▸ **RECORDED INFORMATION**:
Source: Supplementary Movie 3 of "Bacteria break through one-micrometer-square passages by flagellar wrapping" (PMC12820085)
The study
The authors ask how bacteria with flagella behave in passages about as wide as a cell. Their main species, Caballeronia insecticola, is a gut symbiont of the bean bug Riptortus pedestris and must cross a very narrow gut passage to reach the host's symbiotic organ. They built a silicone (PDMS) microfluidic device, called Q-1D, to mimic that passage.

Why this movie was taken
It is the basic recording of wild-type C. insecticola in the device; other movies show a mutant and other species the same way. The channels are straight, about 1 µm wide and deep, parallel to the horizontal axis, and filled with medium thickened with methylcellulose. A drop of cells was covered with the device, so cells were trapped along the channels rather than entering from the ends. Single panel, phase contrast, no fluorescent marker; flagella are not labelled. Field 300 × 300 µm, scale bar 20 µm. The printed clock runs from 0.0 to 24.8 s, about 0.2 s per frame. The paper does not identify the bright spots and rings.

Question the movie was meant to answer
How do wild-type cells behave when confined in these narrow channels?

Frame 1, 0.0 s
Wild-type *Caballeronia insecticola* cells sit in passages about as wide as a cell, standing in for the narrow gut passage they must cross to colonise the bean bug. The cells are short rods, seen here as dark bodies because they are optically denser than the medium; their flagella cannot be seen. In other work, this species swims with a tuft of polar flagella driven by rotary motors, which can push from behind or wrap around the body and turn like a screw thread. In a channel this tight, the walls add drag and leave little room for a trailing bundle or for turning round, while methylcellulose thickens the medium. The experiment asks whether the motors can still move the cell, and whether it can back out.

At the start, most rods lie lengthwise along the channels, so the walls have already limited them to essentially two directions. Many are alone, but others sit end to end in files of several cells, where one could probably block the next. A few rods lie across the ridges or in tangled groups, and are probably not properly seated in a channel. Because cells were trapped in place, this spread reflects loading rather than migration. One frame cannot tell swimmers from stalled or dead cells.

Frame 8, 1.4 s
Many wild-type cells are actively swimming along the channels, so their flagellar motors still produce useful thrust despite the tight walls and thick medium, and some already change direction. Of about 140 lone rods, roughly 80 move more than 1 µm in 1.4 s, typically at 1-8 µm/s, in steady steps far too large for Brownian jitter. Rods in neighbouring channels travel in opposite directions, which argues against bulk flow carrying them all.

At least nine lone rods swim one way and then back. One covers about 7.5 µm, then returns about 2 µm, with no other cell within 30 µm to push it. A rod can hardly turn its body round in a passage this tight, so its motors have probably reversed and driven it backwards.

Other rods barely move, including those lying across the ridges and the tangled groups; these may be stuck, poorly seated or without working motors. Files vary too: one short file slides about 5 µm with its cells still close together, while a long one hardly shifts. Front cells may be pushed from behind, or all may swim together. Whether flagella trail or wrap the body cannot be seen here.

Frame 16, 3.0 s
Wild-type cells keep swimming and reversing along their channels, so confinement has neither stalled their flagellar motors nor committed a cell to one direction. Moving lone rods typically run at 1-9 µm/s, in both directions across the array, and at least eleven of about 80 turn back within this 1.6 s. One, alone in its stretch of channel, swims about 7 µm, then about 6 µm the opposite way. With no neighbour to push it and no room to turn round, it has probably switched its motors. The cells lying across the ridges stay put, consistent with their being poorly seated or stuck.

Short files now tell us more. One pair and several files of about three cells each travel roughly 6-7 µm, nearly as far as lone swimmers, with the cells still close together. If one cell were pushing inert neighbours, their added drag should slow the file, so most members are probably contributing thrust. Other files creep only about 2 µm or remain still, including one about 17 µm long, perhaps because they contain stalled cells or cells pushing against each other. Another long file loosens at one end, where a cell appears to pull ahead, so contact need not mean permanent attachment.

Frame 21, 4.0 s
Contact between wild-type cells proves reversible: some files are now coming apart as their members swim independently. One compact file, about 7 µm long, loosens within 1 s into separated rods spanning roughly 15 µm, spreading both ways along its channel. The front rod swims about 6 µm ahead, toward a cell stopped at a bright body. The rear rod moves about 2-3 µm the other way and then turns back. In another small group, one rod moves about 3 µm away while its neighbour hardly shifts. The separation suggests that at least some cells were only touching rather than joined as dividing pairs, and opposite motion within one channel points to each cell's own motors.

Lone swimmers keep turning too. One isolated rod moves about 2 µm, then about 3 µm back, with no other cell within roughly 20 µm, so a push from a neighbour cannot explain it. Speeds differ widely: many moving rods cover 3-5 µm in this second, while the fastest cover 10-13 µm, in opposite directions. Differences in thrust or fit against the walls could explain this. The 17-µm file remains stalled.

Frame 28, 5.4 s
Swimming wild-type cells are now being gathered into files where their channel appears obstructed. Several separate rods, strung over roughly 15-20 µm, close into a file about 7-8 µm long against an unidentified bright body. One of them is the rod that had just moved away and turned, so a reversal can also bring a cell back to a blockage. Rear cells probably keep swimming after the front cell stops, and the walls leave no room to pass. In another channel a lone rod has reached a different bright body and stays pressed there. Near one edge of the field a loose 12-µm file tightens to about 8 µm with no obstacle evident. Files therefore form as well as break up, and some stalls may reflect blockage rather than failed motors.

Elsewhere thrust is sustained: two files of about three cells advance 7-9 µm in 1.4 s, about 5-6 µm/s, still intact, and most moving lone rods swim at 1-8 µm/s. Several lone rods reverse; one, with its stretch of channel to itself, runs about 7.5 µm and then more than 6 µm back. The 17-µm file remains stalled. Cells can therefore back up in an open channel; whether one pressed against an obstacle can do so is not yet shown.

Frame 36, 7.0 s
...
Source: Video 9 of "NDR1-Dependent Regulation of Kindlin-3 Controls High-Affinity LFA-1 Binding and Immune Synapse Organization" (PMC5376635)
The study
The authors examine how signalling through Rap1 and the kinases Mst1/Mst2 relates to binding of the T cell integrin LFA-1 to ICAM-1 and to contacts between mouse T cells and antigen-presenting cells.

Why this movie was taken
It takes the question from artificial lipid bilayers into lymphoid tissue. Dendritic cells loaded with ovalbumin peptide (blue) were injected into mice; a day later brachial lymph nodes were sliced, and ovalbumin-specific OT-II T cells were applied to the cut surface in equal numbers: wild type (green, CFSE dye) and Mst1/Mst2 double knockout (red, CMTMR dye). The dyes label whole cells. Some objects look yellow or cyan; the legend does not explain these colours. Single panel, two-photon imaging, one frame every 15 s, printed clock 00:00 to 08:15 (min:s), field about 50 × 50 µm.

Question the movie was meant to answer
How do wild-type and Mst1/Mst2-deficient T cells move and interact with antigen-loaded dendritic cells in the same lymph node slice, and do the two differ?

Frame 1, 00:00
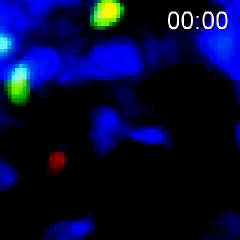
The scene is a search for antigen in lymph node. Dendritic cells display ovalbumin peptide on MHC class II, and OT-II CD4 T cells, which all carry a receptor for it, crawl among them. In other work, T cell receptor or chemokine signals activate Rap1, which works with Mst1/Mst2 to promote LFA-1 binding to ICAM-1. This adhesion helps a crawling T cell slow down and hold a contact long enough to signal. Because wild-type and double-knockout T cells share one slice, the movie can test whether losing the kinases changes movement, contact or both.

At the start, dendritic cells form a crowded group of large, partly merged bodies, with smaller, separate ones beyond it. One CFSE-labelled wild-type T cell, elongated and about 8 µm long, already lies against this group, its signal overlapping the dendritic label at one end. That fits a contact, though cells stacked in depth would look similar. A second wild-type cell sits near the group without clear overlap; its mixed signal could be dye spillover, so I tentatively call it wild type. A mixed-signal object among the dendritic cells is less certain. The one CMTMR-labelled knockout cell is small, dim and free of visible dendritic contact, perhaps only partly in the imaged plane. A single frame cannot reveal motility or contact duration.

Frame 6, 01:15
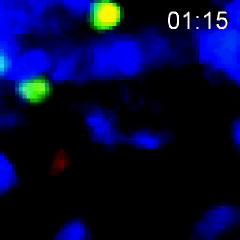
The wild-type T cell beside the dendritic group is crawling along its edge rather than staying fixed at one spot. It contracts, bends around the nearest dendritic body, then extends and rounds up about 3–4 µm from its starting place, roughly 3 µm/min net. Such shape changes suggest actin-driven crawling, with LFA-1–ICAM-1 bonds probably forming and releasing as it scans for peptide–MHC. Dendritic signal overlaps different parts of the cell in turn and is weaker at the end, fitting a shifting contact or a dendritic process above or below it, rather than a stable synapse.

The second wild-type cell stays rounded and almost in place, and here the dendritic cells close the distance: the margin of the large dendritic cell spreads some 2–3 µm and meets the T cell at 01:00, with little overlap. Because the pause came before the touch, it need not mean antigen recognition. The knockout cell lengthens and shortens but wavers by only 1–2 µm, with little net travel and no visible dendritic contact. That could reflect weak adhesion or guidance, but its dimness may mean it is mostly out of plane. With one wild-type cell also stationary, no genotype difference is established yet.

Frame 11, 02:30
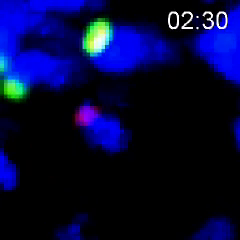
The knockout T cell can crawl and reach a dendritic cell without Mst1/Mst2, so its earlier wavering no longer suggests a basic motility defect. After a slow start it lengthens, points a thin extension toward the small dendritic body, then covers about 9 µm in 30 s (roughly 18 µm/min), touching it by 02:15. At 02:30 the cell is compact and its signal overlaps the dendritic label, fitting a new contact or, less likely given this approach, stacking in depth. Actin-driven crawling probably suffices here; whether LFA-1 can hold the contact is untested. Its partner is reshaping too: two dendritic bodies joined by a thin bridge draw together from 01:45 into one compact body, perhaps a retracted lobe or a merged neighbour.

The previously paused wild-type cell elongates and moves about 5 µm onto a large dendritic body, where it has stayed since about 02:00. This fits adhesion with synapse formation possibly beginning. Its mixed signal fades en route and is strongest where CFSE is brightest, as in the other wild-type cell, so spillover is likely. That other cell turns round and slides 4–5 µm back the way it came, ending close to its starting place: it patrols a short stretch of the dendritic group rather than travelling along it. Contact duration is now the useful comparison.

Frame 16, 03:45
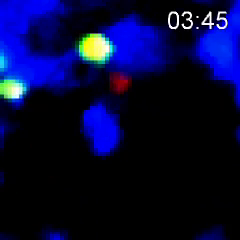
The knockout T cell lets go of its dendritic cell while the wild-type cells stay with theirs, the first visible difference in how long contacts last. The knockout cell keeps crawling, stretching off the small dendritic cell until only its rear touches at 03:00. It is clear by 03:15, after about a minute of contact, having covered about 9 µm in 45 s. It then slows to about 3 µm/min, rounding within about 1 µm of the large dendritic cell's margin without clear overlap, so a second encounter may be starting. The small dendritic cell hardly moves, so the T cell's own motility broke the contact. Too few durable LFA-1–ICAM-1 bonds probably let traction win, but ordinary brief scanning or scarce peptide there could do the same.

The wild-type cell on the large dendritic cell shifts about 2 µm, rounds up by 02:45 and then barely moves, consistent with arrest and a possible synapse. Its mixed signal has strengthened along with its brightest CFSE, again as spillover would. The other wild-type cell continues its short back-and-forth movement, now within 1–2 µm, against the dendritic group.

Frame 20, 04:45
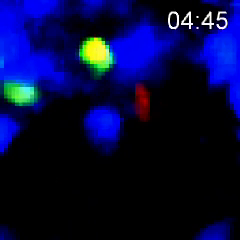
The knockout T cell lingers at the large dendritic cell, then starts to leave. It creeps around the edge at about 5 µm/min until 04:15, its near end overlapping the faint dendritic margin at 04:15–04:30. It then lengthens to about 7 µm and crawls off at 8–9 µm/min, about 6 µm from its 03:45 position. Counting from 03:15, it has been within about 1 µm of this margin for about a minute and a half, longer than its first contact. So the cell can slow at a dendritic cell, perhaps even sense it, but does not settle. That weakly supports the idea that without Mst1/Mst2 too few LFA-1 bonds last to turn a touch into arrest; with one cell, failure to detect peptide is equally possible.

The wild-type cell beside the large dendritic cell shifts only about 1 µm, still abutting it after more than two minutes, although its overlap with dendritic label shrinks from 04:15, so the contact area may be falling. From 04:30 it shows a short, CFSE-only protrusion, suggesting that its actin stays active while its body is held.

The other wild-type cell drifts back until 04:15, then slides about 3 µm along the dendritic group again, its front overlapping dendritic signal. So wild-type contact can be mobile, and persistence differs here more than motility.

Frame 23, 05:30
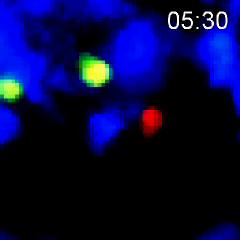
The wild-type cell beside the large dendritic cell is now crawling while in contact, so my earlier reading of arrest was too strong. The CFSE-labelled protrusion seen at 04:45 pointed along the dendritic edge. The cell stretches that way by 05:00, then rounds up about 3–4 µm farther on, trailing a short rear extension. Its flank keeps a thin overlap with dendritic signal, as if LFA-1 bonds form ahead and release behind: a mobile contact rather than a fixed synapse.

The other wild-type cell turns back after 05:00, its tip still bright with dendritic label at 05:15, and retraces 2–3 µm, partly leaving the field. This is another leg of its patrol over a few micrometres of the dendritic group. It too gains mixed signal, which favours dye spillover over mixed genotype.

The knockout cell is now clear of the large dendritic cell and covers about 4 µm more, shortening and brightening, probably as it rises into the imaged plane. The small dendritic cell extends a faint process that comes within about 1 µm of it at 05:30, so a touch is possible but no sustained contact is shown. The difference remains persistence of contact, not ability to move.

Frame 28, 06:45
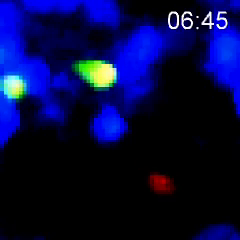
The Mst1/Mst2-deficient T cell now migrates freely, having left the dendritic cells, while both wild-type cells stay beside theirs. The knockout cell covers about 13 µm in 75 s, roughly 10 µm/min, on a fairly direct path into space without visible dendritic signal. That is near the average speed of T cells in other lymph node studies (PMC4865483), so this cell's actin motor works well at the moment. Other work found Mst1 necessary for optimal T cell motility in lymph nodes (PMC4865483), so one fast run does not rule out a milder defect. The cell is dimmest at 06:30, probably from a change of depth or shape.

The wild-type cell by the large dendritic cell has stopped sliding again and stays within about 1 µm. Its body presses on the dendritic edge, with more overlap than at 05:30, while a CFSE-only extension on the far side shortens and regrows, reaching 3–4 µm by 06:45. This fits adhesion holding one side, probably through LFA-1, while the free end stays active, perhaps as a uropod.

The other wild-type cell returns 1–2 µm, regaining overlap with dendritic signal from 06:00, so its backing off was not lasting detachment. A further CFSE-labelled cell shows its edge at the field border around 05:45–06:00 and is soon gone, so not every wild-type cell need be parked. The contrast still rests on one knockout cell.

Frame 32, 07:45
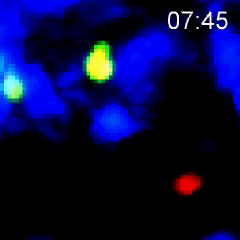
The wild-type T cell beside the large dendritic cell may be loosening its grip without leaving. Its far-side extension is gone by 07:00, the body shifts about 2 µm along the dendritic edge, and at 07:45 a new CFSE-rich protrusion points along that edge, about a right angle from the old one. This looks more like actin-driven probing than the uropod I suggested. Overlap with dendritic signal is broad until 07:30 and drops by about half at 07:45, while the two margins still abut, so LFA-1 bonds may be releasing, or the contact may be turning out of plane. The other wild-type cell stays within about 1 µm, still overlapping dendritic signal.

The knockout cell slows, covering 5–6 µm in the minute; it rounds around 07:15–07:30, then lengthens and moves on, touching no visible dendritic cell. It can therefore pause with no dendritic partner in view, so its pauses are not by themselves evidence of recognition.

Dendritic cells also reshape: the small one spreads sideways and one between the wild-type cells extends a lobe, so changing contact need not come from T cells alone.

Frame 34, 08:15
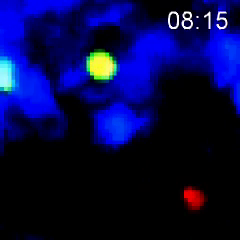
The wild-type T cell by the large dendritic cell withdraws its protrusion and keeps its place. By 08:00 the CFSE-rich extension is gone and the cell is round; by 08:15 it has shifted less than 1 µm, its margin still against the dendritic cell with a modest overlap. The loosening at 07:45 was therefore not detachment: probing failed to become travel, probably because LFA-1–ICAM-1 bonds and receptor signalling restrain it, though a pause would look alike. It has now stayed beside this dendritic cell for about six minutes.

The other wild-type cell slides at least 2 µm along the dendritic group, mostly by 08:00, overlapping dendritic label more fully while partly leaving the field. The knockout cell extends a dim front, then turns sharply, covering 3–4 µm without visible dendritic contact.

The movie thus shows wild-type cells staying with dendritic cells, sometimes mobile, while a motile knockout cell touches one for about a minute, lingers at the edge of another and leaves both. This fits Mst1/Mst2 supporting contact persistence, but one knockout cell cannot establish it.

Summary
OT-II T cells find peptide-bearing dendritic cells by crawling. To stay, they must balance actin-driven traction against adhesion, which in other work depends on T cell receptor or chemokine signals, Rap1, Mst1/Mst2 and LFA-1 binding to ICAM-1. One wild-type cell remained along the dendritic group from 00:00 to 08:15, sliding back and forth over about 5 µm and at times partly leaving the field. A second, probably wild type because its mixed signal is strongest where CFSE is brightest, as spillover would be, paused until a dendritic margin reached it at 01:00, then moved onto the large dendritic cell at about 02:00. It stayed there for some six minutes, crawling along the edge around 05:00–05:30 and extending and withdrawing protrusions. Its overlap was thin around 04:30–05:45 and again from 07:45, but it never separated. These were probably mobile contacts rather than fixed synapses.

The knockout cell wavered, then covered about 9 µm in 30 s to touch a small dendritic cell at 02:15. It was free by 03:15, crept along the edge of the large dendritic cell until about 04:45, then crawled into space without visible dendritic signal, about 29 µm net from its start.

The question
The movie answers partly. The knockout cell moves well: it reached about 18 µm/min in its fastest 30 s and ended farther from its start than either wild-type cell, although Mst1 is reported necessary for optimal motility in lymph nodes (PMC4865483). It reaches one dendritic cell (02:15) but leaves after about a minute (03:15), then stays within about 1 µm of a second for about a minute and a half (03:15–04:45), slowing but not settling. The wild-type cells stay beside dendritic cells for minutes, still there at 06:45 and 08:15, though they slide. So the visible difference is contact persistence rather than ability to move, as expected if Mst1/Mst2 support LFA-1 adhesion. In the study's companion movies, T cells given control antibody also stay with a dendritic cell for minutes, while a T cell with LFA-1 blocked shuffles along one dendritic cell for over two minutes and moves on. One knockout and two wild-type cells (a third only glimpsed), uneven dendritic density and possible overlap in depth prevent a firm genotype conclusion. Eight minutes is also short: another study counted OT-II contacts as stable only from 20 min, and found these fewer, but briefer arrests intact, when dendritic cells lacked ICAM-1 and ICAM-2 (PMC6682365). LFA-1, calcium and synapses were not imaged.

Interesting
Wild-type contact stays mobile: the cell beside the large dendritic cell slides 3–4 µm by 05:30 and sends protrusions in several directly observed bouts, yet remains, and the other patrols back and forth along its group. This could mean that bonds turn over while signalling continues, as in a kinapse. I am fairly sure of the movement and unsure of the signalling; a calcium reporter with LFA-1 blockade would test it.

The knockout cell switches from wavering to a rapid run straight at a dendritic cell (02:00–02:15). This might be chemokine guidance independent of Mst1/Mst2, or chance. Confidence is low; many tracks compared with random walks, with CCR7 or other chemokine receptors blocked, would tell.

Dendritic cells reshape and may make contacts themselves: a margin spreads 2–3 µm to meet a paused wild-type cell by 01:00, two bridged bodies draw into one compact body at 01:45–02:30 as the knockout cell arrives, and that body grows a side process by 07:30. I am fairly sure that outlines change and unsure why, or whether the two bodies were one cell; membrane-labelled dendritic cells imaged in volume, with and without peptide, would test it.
...
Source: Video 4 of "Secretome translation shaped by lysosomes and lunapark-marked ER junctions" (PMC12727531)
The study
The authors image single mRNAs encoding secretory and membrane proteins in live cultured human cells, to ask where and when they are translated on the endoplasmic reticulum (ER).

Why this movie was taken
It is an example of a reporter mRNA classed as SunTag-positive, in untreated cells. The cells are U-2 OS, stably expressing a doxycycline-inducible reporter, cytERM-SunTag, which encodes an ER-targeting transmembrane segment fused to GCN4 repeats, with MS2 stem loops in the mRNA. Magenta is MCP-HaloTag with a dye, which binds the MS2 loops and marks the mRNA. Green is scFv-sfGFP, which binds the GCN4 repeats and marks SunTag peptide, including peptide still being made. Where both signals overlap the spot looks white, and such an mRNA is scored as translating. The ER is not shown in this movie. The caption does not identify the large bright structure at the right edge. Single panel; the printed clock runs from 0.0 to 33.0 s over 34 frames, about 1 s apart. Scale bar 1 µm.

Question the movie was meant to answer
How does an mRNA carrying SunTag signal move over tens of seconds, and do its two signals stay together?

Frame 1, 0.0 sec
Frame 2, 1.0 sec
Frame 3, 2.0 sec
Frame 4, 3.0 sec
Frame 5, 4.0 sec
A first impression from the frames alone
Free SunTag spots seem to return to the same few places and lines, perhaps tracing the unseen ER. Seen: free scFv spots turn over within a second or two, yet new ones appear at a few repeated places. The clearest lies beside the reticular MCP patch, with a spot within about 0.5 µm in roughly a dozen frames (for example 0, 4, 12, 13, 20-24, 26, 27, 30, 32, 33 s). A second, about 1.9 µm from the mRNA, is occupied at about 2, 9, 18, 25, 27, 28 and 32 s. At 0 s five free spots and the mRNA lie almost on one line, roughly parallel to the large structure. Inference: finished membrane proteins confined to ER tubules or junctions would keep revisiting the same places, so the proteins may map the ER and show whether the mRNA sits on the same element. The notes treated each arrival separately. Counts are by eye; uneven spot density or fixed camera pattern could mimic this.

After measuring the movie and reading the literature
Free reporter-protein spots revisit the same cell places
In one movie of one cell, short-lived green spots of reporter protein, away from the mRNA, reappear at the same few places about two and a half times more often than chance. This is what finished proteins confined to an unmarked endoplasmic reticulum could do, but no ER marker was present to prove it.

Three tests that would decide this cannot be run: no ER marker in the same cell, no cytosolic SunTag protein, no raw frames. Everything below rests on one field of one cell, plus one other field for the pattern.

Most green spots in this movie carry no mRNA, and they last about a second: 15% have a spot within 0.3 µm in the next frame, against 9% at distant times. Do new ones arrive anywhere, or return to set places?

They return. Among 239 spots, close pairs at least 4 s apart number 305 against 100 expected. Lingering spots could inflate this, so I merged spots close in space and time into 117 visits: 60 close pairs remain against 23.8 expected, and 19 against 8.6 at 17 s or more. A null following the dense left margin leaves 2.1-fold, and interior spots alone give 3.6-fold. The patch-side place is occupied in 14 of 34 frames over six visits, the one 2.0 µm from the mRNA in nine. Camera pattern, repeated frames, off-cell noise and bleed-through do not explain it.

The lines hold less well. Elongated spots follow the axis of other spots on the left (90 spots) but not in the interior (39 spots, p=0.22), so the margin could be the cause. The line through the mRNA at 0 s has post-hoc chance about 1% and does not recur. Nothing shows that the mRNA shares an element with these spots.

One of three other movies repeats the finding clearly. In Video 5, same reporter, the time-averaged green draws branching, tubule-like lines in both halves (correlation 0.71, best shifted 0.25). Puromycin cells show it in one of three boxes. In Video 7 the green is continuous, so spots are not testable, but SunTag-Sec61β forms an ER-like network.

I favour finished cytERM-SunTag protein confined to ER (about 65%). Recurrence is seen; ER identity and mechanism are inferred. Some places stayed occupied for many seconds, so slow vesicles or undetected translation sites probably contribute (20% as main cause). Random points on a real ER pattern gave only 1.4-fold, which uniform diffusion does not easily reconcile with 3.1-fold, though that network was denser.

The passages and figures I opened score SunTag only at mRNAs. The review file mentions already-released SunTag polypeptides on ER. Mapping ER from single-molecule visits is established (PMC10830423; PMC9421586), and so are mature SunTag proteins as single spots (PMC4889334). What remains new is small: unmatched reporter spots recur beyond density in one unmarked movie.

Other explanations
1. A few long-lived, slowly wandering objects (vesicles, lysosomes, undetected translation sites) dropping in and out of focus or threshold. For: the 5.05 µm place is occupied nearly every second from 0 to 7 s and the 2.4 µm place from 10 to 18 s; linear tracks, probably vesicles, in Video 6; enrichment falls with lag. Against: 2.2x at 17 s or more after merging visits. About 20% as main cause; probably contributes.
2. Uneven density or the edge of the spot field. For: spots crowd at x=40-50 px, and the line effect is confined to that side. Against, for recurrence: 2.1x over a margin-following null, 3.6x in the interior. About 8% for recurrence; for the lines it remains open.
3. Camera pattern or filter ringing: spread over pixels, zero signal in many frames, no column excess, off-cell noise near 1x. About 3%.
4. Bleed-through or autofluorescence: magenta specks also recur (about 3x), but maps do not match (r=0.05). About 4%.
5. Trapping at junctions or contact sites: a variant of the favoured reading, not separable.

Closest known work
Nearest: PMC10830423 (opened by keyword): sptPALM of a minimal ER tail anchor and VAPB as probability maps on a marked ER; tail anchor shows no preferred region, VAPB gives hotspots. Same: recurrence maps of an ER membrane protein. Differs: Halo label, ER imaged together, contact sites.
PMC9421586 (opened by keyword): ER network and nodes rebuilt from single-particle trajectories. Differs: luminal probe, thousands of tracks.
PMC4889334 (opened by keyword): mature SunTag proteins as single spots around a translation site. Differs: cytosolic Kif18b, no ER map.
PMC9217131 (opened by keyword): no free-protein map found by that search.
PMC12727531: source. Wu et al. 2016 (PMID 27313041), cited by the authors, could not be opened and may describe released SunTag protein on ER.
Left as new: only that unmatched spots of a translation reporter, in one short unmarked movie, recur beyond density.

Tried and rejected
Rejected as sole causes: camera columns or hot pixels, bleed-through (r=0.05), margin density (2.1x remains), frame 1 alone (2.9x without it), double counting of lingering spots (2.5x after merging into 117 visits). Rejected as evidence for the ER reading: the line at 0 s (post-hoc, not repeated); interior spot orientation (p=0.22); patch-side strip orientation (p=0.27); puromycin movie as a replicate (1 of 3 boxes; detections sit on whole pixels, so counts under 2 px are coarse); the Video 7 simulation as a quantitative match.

▸ **ASSIGNMENT**: Above are the records; from them, give again exactly the lines from the one containing "Frame 2, 1.0 sec" to the one containing "Frame 5, 4.0 sec", both lines included, and nothing more.

▸ **WRITTEN RESPONSE**:
Frame 2, 1.0 sec
Frame 3, 2.0 sec
Frame 4, 3.0 sec
Frame 5, 4.0 sec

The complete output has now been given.